=== Begin Enclosure ===
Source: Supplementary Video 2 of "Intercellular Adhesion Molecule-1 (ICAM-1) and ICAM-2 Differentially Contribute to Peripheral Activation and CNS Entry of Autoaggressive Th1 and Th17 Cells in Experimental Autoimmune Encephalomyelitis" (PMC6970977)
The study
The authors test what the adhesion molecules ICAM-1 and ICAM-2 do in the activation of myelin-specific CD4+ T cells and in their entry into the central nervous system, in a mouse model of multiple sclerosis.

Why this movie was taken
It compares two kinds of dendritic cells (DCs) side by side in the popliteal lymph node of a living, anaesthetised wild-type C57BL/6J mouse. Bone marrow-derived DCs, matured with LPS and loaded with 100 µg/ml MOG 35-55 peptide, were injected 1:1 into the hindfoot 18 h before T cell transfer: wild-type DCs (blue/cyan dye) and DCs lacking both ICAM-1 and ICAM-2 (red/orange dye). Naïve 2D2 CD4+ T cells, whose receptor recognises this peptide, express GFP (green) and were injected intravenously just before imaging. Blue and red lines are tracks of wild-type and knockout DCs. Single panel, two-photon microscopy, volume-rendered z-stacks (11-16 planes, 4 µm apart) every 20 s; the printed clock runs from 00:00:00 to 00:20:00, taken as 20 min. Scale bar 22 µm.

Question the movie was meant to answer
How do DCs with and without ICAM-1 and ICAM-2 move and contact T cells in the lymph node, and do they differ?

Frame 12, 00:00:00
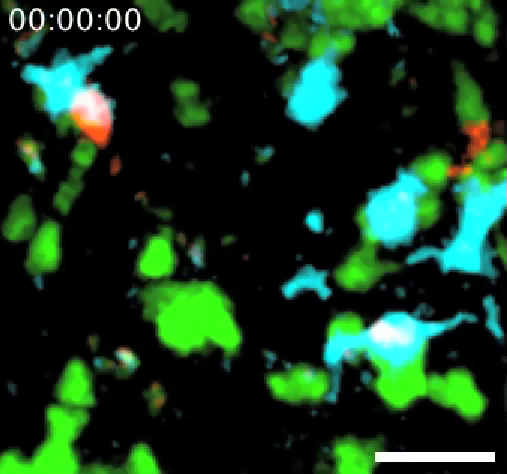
Dendritic cells (DCs) that carried MOG peptide from the foot into the popliteal node are now placed to present it to freshly arrived 2D2 T cells. Naïve T cells normally enter through high endothelial venules, crawl through the paracortex and scan DC surfaces. When a receptor recognises peptide on MHC class II, the T cell slows, and its integrin LFA-1 can bind ICAM-1 or ICAM-2 on the DC to steady the contact. The experiment tests whether DCs lacking both ligands move differently or hold T cells less well, with wild-type DCs as neighbours in the same tissue.

Many T cells have already reached the parenchyma, and several touch DCs. One rounded wild-type DC has T cells on several sides, while another, below it, stretches long dendrites, one curving along a T cell, and overlies a second T cell body. Some T cells are elongated, a shape typical of crawling, while others form masses too large to be single cells. Knockout DC signal is sparse: one cell abuts a wild-type DC, and a smaller fragment lies beside T cells. Where both dyes coincide, cells may be stacked in depth or one may have taken up the other's material. A single frame cannot distinguish passing contacts from stable ones.

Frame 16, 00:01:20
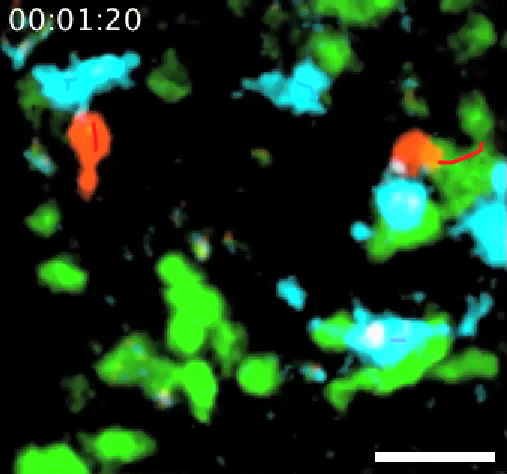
The DCs are probing their surroundings, and in this short interval the two knockout cells shift farther than the tracked wild-type ones. Wild-type bodies move only about 3 µm while their dendrites extend and withdraw, probably through actin remodelling that renews the surface offered to T cells. One knockout DC covers roughly 10 µm, passing T cells to abut the rounded wild-type DC. It becomes compact, so the earlier "fragment" was probably part of a whole cell. The other slides partly away from its wild-type neighbour and extends a process; most of their dye overlap disappears, favouring stacking over uptake.

T cells stay against the two lower wild-type DCs for the full 80 s. Beneath the dendritic one, T cells stretch along its underside as its long dendrites shorten, suggesting active scanning or early adhesion. Elsewhere, large T cell masses change shape and partly separate, consistent with several motile cells. Two knockout DCs cannot establish that losing ICAM-1 and ICAM-2 causes faster movement.

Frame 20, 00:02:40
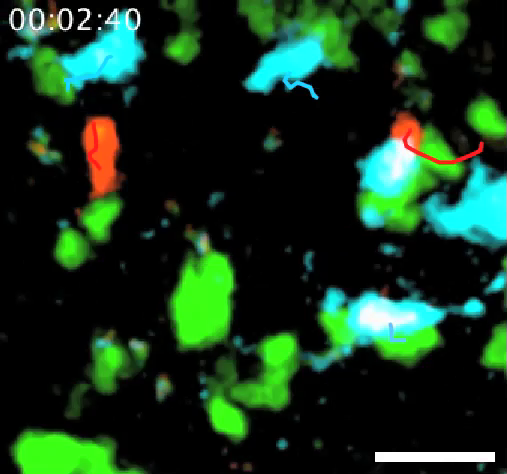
T cells are now sorting into those that stay on a DC and those that move on. Under the dendritic wild-type DC, one T cell crawls off downward within about 20 s and another separates to the side about 40 s later, while a third rounds up against the DC body and one more stays at its end. Rounding beside a retained contact fits adhesion strengthening after antigen recognition, though arrest has not been shown. The rounded wild-type DC also keeps T cells beneath it.

A T cell crawls up to the trailing process of one knockout DC and remains touching its tip for the last 20–40 s, so loss of both ICAMs does not prevent initial contact; its durability is untested.

The earlier speed difference weakens. The upper wild-type DC shifts roughly 8–9 µm, parting from this slow knockout neighbour. The other knockout DC brakes and turns against the rounded wild-type DC, probably overlapping it in depth.

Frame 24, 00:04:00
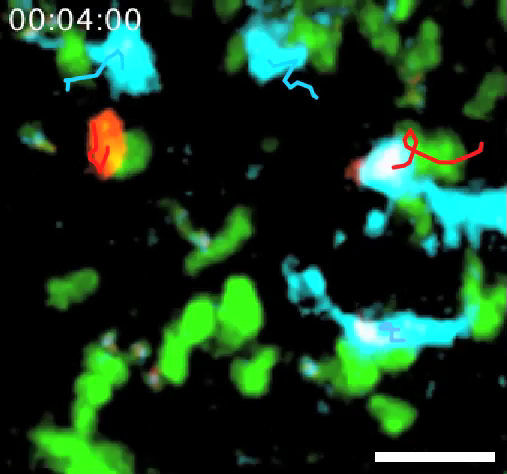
The knockout DC's T cell contact has proved more than a brief touch: the T cell stays attached through this interval, then slides from the tip of the shortening process onto the DC's flank. Binding for at least 80 s more without ICAM-1 or ICAM-2 suggests that other adhesion, perhaps with peptide-MHC recognition, can hold it, though its movement along the surface also fits scanning.

Wild-type contacts turn over too. Most T cells leave the underside of the rounded DC. The dendritic DC keeps T cells against its body throughout, with two still lying beneath it at 03:20; others join from below at about 03:40, and one of these separates again. This DC also grows a long, forked dendrite, sampling new space, while its opposite arm meets another T cell.

The second knockout DC crosses the rounded DC in projection and emerges on its far side, supporting depth overlap. Meanwhile the large T cell mass resolves into at least three cells that disperse, so it was a transient gathering, not a stable cluster.

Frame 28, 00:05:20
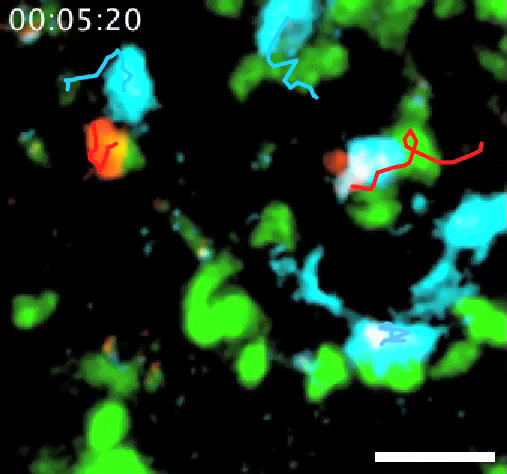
The dendritic wild-type DC is holding T cells at its body while using its dendrite for brief sampling. T cell signal stays pressed beneath it, as it has since the first frame, now over five minutes although individual partners have changed, while the body broadens over it. This fits a consolidating contact, although a neighbouring T cell peels away. Its long dendrite arches to a T cell pair by 04:40, then pulls back and branches, so that touch lasts tens of seconds at most. The opposite arm retracts from its T cell, and another wild-type DC extends a ragged process toward the vacated side, probably by actin-driven protrusion.

The knockout DC's T cell remains on its flank, giving roughly three minutes of contact without ICAM-1 or ICAM-2. This strengthens the case that other interactions can sustain binding, but one pair cannot show equal stability.

The second knockout DC advances about 8 µm while still overlapping the rounded wild-type DC, beneath which a T cell now settles. Two T cells from the dispersed mass press together again, suggesting repeated encounters in crowded tissue.

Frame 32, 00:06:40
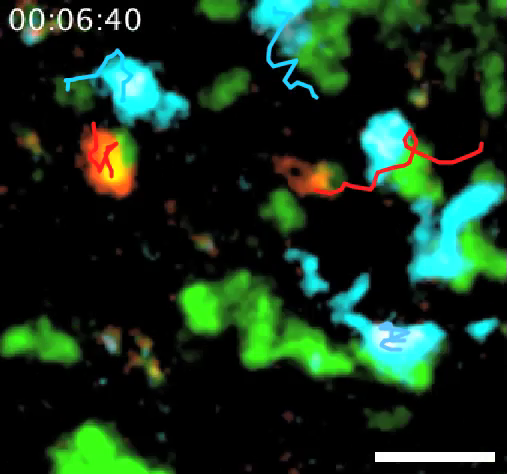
Wild-type DCs are reshaping their arms while T cells keep exchanging at their surfaces. The DC that sent out a ragged process replaces it within about 20 s with a thick, bent arm; T cells gather along its outer side and stay through 06:40, fitting contact made as the arm remodels, probably by actin-driven growth. The dendritic DC still holds T cell material beneath it, about three minutes after the 03:40 arrival, yet one T cell stretches away at 06:00 and is free by 06:20, so neighbours on one DC behave differently. Its long dendrite thins and thickens again near the body.

The slow knockout DC keeps its T cell for over four minutes, though the T cell shifts around its flank, so it is attached but perhaps not arrested. The other knockout DC moves about 7 µm, clears the rounded wild-type DC and loses the dye overlap, confirming stacking. T cell signal now overlies its trailing end, possibly a new contact or another depth overlap.

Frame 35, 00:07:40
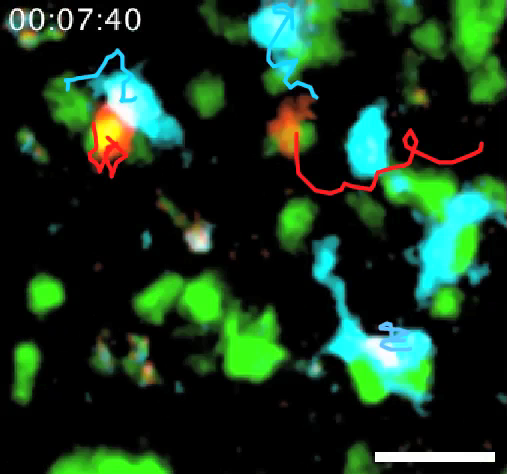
T cells are now gathering in the folds of one wild-type DC, while both knockout DCs carry T cell contacts as they move. The wild-type DC's bent arm closes into a cup around a T cell by 07:00, and at 07:40 the T cell is still set into its edge, so the DC is probably enlarging the contact, though depth overlap could exaggerate this. T cell signal under the rounded wild-type DC stretches until its front meets this same DC, while its rear still lies close to the rounded one. This could be one T cell bridging two neighbouring DCs or two T cells end to end.

The dendritic DC keeps two T cell lobes beneath it, about four minutes after the 03:40 arrival, while its forked dendrite consolidates into one slender, knobbed process.

The faster knockout DC turns and moves roughly 11 µm with T cell signal still at its flank, favouring real attachment over chance overlap. The slower one shifts back against its wild-type neighbour, its T cell apparently retained beyond five minutes, while a second, fainter T cell appears at its other side. Lasting contact therefore still appears possible without either ICAM, although the T cells shift position around these DCs.

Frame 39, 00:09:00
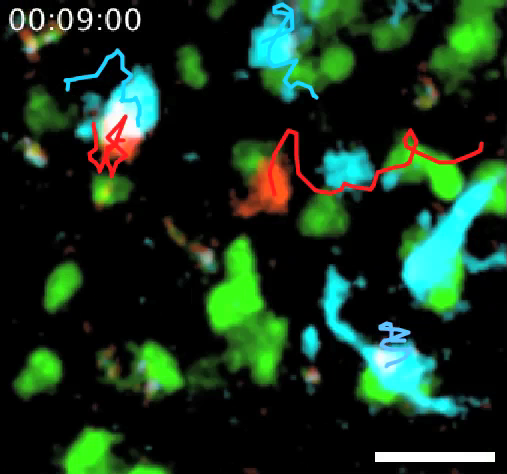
The slow knockout DC now loses its T cells one after another, while the faster one keeps its partner. At 08:00 a faint T cell stretches away from the slow DC and another separates below it by 08:40. The long-held T cell is still bright on the opposite flank at 08:40 but is not clearly seen at 09:00, as the DC moves back over its wild-type neighbour. That contact therefore lasted at least six minutes and may have ended then, though dense dye overlap could hide the T cell. Some knockout dye overlies the T cell that separated below, perhaps membrane transfer or depth overlap.

The faster knockout DC reaches a process to a second T cell at 08:20, but the touch is lost by 08:40 and that T cell reaches the rounded wild-type DC. The first T cell stays at its rear, over two minutes after 06:40, while the DC travels about 12 µm.

Wild-type DCs remodel without emptying. The cup opens into a club, weakening the idea of a tightening pocket, yet T cells remain along its edge. The dendritic DC keeps T cells beneath it beyond five minutes while extending an opposite arm. Turnover on knockouts alone is still too sparse to attribute to missing ICAMs.

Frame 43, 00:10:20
=== End Enclosure ===
Within the listing above, tally the lines holding the word "movie". Give the tally only.

- SOLUTION -
2